TASK TO COMPLETE
Search the entries below. Return every line that has "Video" in it.

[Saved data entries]
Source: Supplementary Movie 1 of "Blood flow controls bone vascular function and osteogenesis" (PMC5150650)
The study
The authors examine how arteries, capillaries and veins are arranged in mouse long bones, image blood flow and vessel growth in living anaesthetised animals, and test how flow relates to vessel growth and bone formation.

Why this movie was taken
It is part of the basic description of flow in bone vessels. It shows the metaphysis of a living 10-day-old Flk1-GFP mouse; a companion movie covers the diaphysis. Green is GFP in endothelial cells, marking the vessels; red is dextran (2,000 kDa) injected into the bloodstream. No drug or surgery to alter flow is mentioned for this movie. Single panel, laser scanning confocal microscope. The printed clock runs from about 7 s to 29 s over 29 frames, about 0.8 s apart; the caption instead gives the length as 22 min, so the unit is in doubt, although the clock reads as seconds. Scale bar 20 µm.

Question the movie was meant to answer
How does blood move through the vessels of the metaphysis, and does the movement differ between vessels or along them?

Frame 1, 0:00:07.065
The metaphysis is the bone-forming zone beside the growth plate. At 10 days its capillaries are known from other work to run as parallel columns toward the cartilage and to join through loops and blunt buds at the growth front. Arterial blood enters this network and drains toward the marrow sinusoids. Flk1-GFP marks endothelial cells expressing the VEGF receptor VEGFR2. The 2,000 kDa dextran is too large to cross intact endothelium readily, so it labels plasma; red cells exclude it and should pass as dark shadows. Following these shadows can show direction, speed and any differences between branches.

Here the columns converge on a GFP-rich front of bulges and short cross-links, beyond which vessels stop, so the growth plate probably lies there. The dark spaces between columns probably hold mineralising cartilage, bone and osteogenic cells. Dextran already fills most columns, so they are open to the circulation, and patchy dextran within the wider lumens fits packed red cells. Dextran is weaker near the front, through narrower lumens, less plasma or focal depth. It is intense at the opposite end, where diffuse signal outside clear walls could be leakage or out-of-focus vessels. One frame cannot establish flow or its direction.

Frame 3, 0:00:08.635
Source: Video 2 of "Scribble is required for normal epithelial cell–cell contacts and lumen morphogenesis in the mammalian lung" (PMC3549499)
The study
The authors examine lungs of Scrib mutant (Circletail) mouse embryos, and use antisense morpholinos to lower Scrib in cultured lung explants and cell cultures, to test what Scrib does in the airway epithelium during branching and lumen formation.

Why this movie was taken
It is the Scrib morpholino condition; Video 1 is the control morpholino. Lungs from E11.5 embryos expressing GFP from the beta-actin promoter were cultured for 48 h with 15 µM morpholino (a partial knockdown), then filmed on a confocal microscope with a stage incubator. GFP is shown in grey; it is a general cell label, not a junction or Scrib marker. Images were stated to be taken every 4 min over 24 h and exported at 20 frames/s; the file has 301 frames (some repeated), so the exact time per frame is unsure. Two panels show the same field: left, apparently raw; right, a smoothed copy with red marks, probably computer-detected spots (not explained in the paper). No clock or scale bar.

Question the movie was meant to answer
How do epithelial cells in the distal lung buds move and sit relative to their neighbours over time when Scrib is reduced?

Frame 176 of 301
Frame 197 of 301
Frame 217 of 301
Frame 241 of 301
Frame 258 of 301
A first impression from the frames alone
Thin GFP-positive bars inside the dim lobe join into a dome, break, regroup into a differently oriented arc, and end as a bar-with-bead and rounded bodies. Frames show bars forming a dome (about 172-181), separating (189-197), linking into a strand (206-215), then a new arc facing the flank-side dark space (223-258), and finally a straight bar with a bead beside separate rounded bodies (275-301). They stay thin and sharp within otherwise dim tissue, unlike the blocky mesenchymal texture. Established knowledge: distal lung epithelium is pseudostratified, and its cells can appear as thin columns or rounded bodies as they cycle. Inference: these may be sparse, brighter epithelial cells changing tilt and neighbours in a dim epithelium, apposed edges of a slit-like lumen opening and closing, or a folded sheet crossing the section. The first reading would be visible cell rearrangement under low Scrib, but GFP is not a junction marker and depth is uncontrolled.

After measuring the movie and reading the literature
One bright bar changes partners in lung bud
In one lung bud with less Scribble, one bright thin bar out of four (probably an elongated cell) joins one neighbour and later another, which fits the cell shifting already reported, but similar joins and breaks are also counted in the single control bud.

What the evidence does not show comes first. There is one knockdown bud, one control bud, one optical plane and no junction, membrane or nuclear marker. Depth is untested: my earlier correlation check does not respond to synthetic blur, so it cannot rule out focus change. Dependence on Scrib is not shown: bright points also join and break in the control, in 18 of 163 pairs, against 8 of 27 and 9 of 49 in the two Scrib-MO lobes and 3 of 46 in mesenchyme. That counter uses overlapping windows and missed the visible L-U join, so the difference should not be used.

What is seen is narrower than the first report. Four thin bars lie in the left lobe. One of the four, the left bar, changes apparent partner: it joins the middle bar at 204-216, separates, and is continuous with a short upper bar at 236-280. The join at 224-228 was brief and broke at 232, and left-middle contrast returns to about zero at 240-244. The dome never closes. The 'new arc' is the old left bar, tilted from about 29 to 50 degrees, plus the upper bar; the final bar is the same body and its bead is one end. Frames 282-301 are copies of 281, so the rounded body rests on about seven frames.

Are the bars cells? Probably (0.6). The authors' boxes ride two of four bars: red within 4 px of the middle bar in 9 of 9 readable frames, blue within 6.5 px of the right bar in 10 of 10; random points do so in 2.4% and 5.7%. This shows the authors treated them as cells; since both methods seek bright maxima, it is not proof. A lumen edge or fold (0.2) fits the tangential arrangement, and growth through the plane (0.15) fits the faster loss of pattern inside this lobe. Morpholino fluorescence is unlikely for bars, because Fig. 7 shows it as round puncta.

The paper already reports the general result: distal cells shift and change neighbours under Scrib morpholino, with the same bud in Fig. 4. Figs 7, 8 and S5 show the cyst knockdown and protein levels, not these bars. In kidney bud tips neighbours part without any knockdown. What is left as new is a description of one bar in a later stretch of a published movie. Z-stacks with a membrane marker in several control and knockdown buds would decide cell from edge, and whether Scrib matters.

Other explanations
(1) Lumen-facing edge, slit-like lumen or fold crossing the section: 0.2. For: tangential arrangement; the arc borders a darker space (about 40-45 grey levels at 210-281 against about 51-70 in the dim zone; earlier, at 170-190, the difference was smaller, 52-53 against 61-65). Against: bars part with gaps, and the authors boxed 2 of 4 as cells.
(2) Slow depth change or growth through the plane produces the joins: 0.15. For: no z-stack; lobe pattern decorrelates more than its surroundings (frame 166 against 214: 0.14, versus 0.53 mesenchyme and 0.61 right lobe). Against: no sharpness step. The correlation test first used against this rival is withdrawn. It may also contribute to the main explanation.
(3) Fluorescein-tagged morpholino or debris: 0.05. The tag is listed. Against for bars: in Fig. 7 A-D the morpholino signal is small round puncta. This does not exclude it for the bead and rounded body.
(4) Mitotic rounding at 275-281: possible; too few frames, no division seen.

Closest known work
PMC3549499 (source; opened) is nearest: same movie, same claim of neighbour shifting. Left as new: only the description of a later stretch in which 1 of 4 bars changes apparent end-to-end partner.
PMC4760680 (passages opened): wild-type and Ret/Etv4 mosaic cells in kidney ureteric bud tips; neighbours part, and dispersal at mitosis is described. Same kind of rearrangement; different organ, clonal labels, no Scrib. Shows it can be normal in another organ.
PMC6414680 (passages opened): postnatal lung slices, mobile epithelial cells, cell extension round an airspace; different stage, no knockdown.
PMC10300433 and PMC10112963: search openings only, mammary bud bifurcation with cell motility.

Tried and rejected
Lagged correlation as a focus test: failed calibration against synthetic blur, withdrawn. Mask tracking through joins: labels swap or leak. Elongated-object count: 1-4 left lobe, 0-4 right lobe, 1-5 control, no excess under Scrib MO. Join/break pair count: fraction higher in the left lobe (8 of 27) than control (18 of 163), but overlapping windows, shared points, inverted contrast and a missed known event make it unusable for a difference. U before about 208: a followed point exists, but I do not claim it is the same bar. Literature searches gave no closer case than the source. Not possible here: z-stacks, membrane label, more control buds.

OUTPUT OF THE TASK
Source: Video 2 of "Scribble is required for normal epithelial cell–cell contacts and lumen morphogenesis in the mammalian lung" (PMC3549499)
It is the Scrib morpholino condition; Video 1 is the control morpholino. Lungs from E11.5 embryos expressing GFP from the beta-actin promoter were cultured for 48 h with 15 µM morpholino (a partial knockdown), then filmed on a confocal microscope with a stage incubator. GFP is shown in grey; it is a general cell label, not a junction or Scrib marker. Images were stated to be taken every 4 min over 24 h and exported at 20 frames/s; the file has 301 frames (some repeated), so the exact time per frame is unsure. Two panels show the same field: left, apparently raw; right, a smoothed copy with red marks, probably computer-detected spots (not explained in the paper). No clock or scale bar.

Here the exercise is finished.